Inverters are a major risk area for solar cells. Inverters convert the DC electricity generated by the solar cell into AC electricity for distribution to the wider power grid. With the rise of digitally connected grids, modern-day inverters have extra capabilities to provide control, real-time monitoring, and data collection functions.

However, inverters’ digital connection makes them more susceptible to security breaches, and inverters with outdated or unprotected software are the most at risk. Hackers can intercept the data logged in the inverter, introduce malicious code that could spread throughout the grid network, or cause localized power outages. There is also a risk that inverters could be used to facilitate distributed denial of service attacks.

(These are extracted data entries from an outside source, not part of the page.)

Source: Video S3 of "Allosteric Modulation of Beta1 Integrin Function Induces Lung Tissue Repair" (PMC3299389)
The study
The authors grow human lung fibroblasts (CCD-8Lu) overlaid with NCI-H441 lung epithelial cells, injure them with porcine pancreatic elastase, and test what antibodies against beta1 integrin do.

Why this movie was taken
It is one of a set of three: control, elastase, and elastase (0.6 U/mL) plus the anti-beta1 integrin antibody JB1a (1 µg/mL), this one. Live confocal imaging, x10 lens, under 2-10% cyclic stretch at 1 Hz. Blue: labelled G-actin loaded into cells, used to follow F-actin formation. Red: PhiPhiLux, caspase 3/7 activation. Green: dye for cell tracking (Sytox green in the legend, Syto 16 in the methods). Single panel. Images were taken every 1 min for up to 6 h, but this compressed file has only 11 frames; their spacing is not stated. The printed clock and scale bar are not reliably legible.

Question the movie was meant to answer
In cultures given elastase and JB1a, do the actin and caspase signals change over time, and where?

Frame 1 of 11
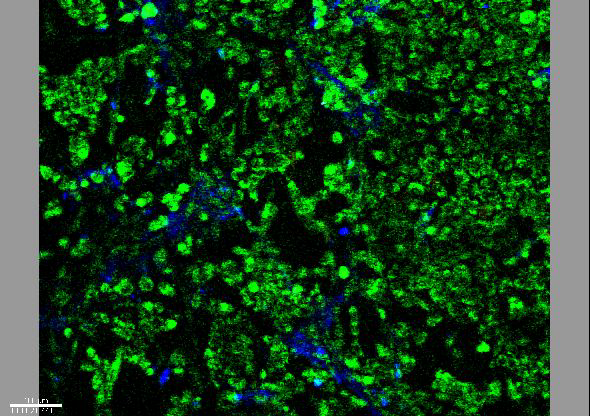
This culture models the alveolar wall: lung fibroblasts maintain a matrix beneath NCI-H441 epithelial cells, and cyclic stretch stands in for breathing. In adherent cells generally, β1 integrins grip matrix outside and connect through talin and vinculin to F-actin inside, so the cell can bear load and receive survival signals. Elastase cuts elastin and other matrix proteins; lost anchorage can collapse tension and activate caspases 3/7. JB1a binds β1 integrin, so the movie, if it is the treatment assigned, asks whether engaging that receptor alters actin assembly or death in injured tissue.

At the start, the cells form an uneven layer, with tracking dye filling crowded, rounded clusters, probably epithelial, that are denser on one side and broken by cell-poor gaps on the other. Those gaps could be elastase damage or simply patchy seeding. A few compact, very bright cells may be rounded or condensed, but dye brightness alone does not establish death. Labelled actin lies in scattered elongated tracts and one mesh-like patch between clusters, perhaps along fibroblasts. Because loading may be uneven and monomers also fluoresce, unlabelled cells need not lack F-actin. PhiPhiLux is barely above background, giving no clear sign of widespread caspase activity yet.

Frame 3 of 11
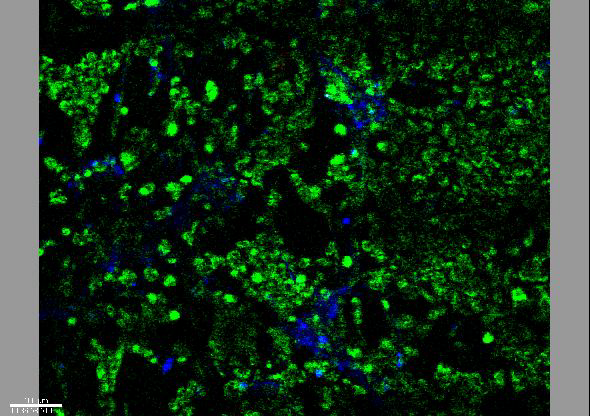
The layer is mostly holding its arrangement: the same bright cells and actin-rich cells keep their neighbours, and the whole sheet shifts together, as expected of a stretched substrate rather than migration. The clearest local change is at the central gap. There a short hooked chain of epithelial-like cells had tied a bright cell to the edge of the mesh-like actin patch. The hook is now gone and the bright cell is dim, leaving a faint strand in line with the lower cluster. Cells along the gap's upper border stay sharp, so the lost link could be real detachment on elastase-weakened matrix. Tracking dye also fades across the denser side, however, so a tilt in focus could explain the dimming, and the bright cell itself need not be lost.

Labelled actin changes in opposite directions by place. It weakens in the mesh-like patch beside the gap and strengthens beside the upper cluster, with a thin fibre now clearer in the lower one. That could be local filament turnover as load is redistributed, but not a layer-wide gain or loss of F-actin. PhiPhiLux stays near background, so any cell loss here shows no accompanying caspase 3/7 rise.

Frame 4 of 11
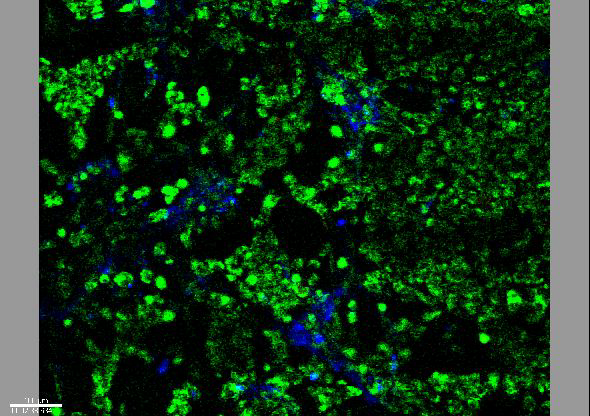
The cells bordering the central gap are still attached, but one of their connections has changed. The bright cell at the tip of the strand is back, with fainter cells leading from it toward the lower cluster, so it had probably slipped out of the focal plane and was not lost. The hook that joined it to the actin patch at the start does not return with it, although that patch is sharp again. This suggests a real break: the strand has let go of the actin-rich cell and stays with the epithelial cluster below, as would happen if cell–cell cohesion outlasted grip on that neighbour or its matrix.

Labelled actin recovers in the mesh-like patch, where nearby cells brighten in the tracking dye too. That shared change argues for focus over new polymerisation, and weakens my load-redistribution reading. The thin fibre in the lower cluster fades, while the actin tract below it shows more strongly toward its far end; real filament assembly there is possible but needs to persist. PhiPhiLux shows one tiny weak spot in the upper-central cluster, already faintly there in frames 1 and 3; the layer as a whole shows no clear caspase 3/7 response.

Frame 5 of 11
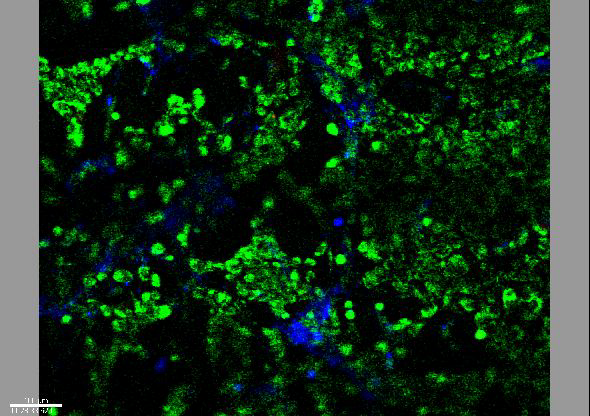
On the sparser side the epithelial-like cells are pulling away from open ground. In the upper part of the layer, loosely scattered cells give way to compact clusters and a bordering cord, and the space between them empties: the cell-free share of that patch rises from about a third to more than half. These clusters are sharply focused, so lost focus is an unlikely cause; cells either draw together or leave, and the frames do not separate the two. Focus does still vary elsewhere: the strand beside the central gap and the mesh-like actin patch blur together with their dye-labelled neighbours.

Labelled actin beside the upper cluster now resolves into a continuous slender tract, probably a fibroblast process, but sharper focus there could reveal it without new polymerisation. In the tract below the lower cluster, the near end becomes distinctly brighter, while the far end dims along with the cells around it, so its loss need not mean disassembly. The PhiPhiLux spot in the upper-central cluster is now at its strongest, with a weak diffuse patch nearby. It could be an isolated caspase-active cell or fragment, but it is too small to indicate spreading apoptosis.

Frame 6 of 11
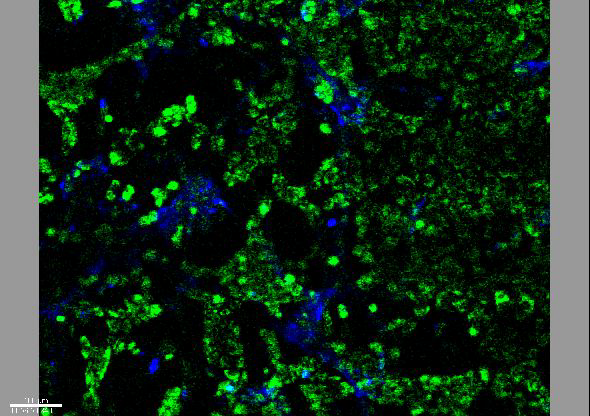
Epithelial-like cells keep withdrawing from the spaces around the strand. The opening on its far side from the actin patch is little changed and empty whichever depth is sampled, so it is probably a real break. Between the strand and the mesh-like actin patch a second opening has now cleared, even though both are sharp, leaving the strand standing between two holes with its bright tip cell. Below the lower cluster, loosely packed cells resolve into separate cords with an emerging space between them. The upper-left cluster blurs meanwhile, as expected if the stretched culture tilts through focus.

Labelled actin recovers in the mesh-like patch and at the far end of the lower tract, both strong in frame 4 and weak in frame 5, in step with the strand. Such distant sites changing together and reversibly favours resampling of existing actin over local assembly, though the mesh now covers more area than in frame 4. Beside the upper cluster, actin looks broader but loses its lower extension. The PhiPhiLux spot fades to a trace and the diffuse patch near it disappears, so the small caspase 3/7 signal is not sustained.

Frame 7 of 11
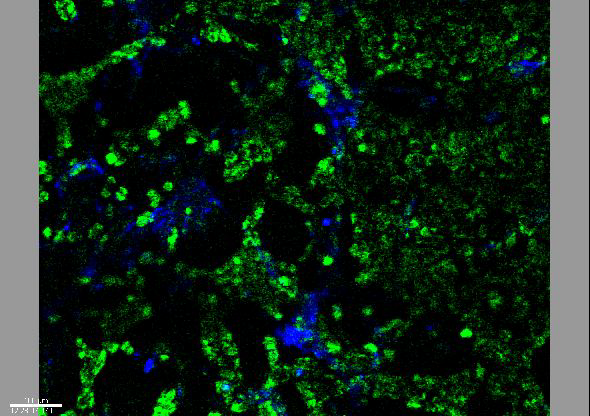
The strand keeps its tip cell and its link to the lower cluster, and the openings on either side of it hold their size. The change is below that cluster, where the space between the hanging cords of cells opens further: about two-thirds of it is now cell-free, against less than half before. The cords themselves stay continuous, so epithelial-like cells are probably holding to one another while the ground between them empties. A thin actin fibre running from the strand into the cluster is visible again, more clearly than before, so it is probably a lasting process that the focal plane catches only at times.

Labelled actin no longer varies as one. The mesh-like patch dims into fine streaks although several dye-labelled neighbours stay bright, which weakens my argument that focus alone links it to the strand. The lower tract becomes a brighter, more compact mass at its near end while its upper arm and far end weaken. Local actin gathering or contraction is possible, but neighbouring cells also change in sharpness, so it must persist to count. PhiPhiLux remains near background, with no caspase 3/7 rise beside these actin changes.

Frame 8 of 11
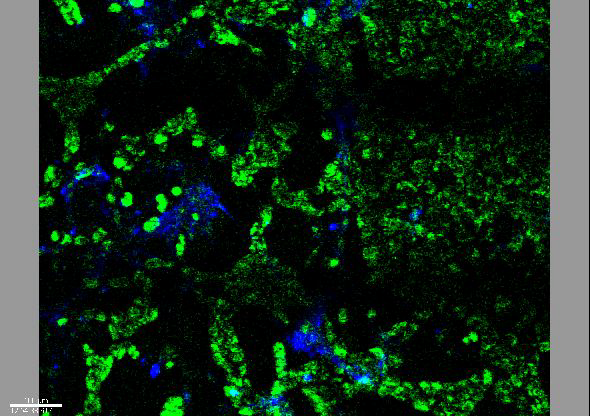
The cells around the central gap remain attached. Those along its upper border now resolve into a continuous cord, and the strand keeps its tip cell, so the opening still looks like a stable break rather than one widening or closing.

Labelled actin strengthens again in the mesh-like patch, and a tapered spike at its edge, faint before, becomes clear. This is probably a fibroblast process under tension. Neighbouring dye-labelled cells sharpen too, so new polymerisation is not needed to explain it. The lower tract keeps the bright mass at its near end, only slightly dimmer, so the gathering I noted there has lasted a second frame. Its far arm reappears with a bright end, at a somewhat shallower angle than before, among the cords of cells it runs through.

Beside the upper cluster, most actin and its dye-labelled cells fade together within a dark band that crosses the dense layer. Losing both labels across unrelated cells suggests that region left focus, though detachment cannot be excluded until they return. PhiPhiLux shows no clear caspase 3/7 rise, including beside that band.

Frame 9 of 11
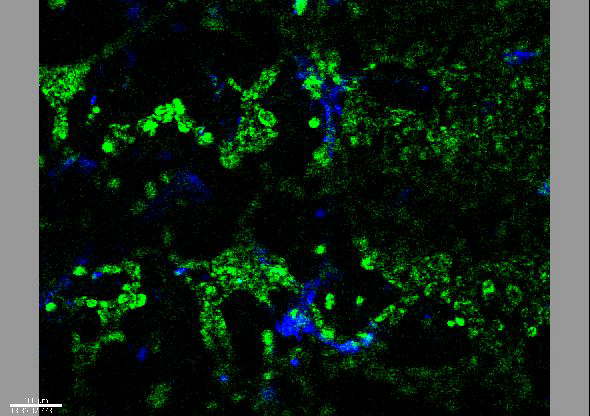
The actin-rich cells are changing shape, not just focus. The far arm of the lower tract has swung roughly 10 degrees toward a pair of rounded cells above it, bending into an arc, and cells once scattered along it now line that arc in a cord leading toward the dense layer. The rounded pair and other close neighbours hold their places, so flexing of the membrane would not produce this. A fibroblast pulling attached cells together is a likely cause. The near-end mass stays bright, so the gathering there persists.

The cells beside the upper cluster did not detach: they return with the actin tract. The tract, however, now runs as a narrower column along the edge of the dense layer, where in frame 7 it was broader and more oblique. The lower central cluster, dim before, resolves into a continuous sheet with cords still hanging from it, while the gap strand and the mesh-like actin patch blur with their neighbours. Sharp and blurred bands have largely exchanged places, which fits the stretched membrane probably moving through focus during each line-by-line scan. PhiPhiLux remains near background, even where cells are sharply focused.

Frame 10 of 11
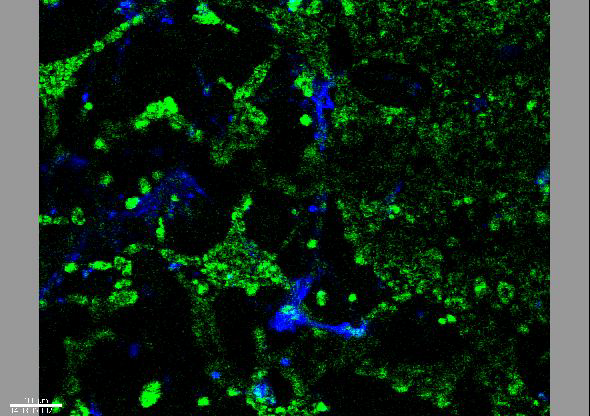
The lower actin arm keeps swinging, by roughly another 10 degrees, and straightens from an arc into a taut-looking bar ending in a bright knob. Its length changes little, so it is pivoting or being pulled sideways more than shortening. The cells drawn along it now continue as a thin cord from its end to the dense layer, as if the arm and cord form one line of tension. The rounded cells beside it keep their spacing, so uneven motion during the scan is an unlikely explanation. The tract's upper arm and the narrow column beside the upper cluster also brighten, which could be actin concentrating within them or better focus.

The cells around the central gap remain attached. The strand returns with its tip cell still joined to the lower cluster, and the cluster keeps its broad sheet, so these cells have held through another loss of focus. Labelled actin brightens in the mesh-like patch, but small cells there sharpen too, so this is probably a spread fibroblast coming back into view. PhiPhiLux remains near background, with no caspase 3/7 rise where the actin signal is strongest.

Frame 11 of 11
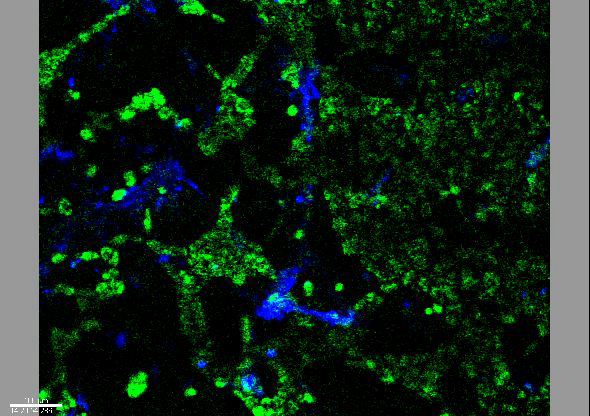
The co-culture ends this interval still anchored: epithelial-like cells and actin-labelled cells shift together and keep their spacing, so this is carriage by the substrate rather than migration. The strand stays joined to its cluster, and the gap neither closes nor widens.

Labelled actin mostly holds its new layout. The mesh-like patch brightens and regains its tapered spike, last clear in frame 8, supporting a persistent, probably fibroblast, process. The lower tract keeps its near-end mass and both arms. Its far arm, which had been swinging, has nearly stopped turning and is no shorter, so it may have reached a new balance of tension with the cord at its end.

PhiPhiLux remains near background. Across the movie, focus makes the actin signal flicker, but beneath that it gathers into compact, brighter structures that last. The only candidate caspase signals are a small spot and a weak patch among the upper cells, gone since frame 6. That would fit cells retaining adhesion and survival signalling if JB1a was present, but one culture, with an uncertain treatment and time scale, cannot show protection.

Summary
Fibroblasts normally lay down matrix, epithelial cells grip it through integrins, and actin linked to those adhesions carries load during stretch. From frame 1 to frame 11 (the damaged clock, read tentatively, suggests about four hours), the culture drifts as one sheet and keeps recognisable neighbours but reorganises.

Focus changes explain much of the flicker, but not a steady trend. In frame 1 many epithelial-like cells are scattered or loosely packed. By frames 7–11 those on the sparser side form clusters and cords around cell-poor spaces: after drift is removed, the nearly unlabelled share of that side rises from about 5% to about 40–45%, against 2% to 18% on the dense side. Some fading of the dye may contribute. At the central gap, a strand loses its link to the mesh-like actin patch by frame 3 and a second opening clears beside it by frame 6; both openings then hold their size. Labelled actin ends in compact, bright structures.

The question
Partly answered. The actin signal changes by place more than in total: its average over the field is the same at the end as at the start, but the bright parts become brighter. Signal around the lower tract about doubles as it becomes a bright mass with two arms (frames 1 and 4 against 10 and 11). An oblique tract beside the upper cluster becomes a narrow column (frames 7 to 9–11). The mesh-like patch flickers with focus, but in its sharpest frames (8, 11) it is larger and brighter than in frames 1 and 4. Labelled monomer also fluoresces, so gathering of actin cannot be equated with new F-actin.

PhiPhiLux shows no sustained or spreading rise. One tiny spot in the upper-central cluster, present weakly from frame 1, peaks in frame 5 and fades to a trace in frame 6; a weak diffuse patch near it disappears too. In the companion movie that should be elastase alone, strong PhiPhiLux-positive cells appear by frame 3 and one persists to the end, so the probe can report there. The presumed control shows none. The elastase movie's labelled actin is also about twice as bright from its first frame. These contrasts fit JB1a limiting the response, but they rest on one field each, display settings may differ, and the treatment assignment is likely, not certain.

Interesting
First, epithelial-like cells pass from a loose layer to cords around holes, including a new hole below the central cluster (frames 6–11). H441 cells express E-cadherin [PMC5079558], so cell–cell cohesion may be overtaking matrix grip, or cells may be detaching. The control movie also opens holes and gathers actin into compact structures, so stretch or culture alone may do this without elastase or JB1a. Moderately sure; z-stacks with E-cadherin blockade and collected floating cells would separate these.

Second, the lower actin arm swings by roughly 35 degrees (frames 4 to 11, mostly 7 to 10) while nearby rounded cells stay put. It shortens little, and nearby cells are drawn into a cord with it. Fibroblasts may be pulling the clusters together, or realigning to stretch; ligament fibroblasts turn perpendicular to cyclic stretch within an hour [PMC2730820]. Confident of the turn, unsure of the cause; use a fibroblast marker, blebbistatin, unstretched cultures and a marked stretch axis.

Third, some very bright rounded cells, including one beside the central gap, persist from frame 1 to frame 11 without PhiPhiLux signal. Sytox green is used to count dead cells [PMC4073054], yet nearly every cell here takes the dye at the start, which fits Syto 16 better; the bright cells may then be rounded but alive. Low confidence; test with propidium iodide, annexin V and a staurosporine positive control.

Inverters at a solar farm. Image used courtesy of Department of Energy

SCADA Systems at Risk

Hackers could potentially target the supervisory and data acquisition (SCADA) systems to control and monitor the solar cells remotely. Hackers can target the hardware and software of SCADA systems. In solar cells, SCADA systems monitor and manage energy distribution to the grid. Still, outdated software, unencrypted communications, and weak authentication protocols offer potential easy routes to the grid for hackers.

Who Should Protect the Grid? 

Securing solar cells against hackers will become crucial to the energy landscape. It will rely on grid operators, system owners, and maintenance teams working together to ensure the system is robust enough to withstand cyber threats. The protections will vary, depending on the solar installation. Still, bigger at-risk installations must ensure robust protection and advanced security measures to keep the grid safe. These measures must be regularly updated so that they don’t become a liability. Manufacturers of inverters and SCADA systems must also ensure that any products that make it to the grid have adequate protection to fend off potential cyberattacks.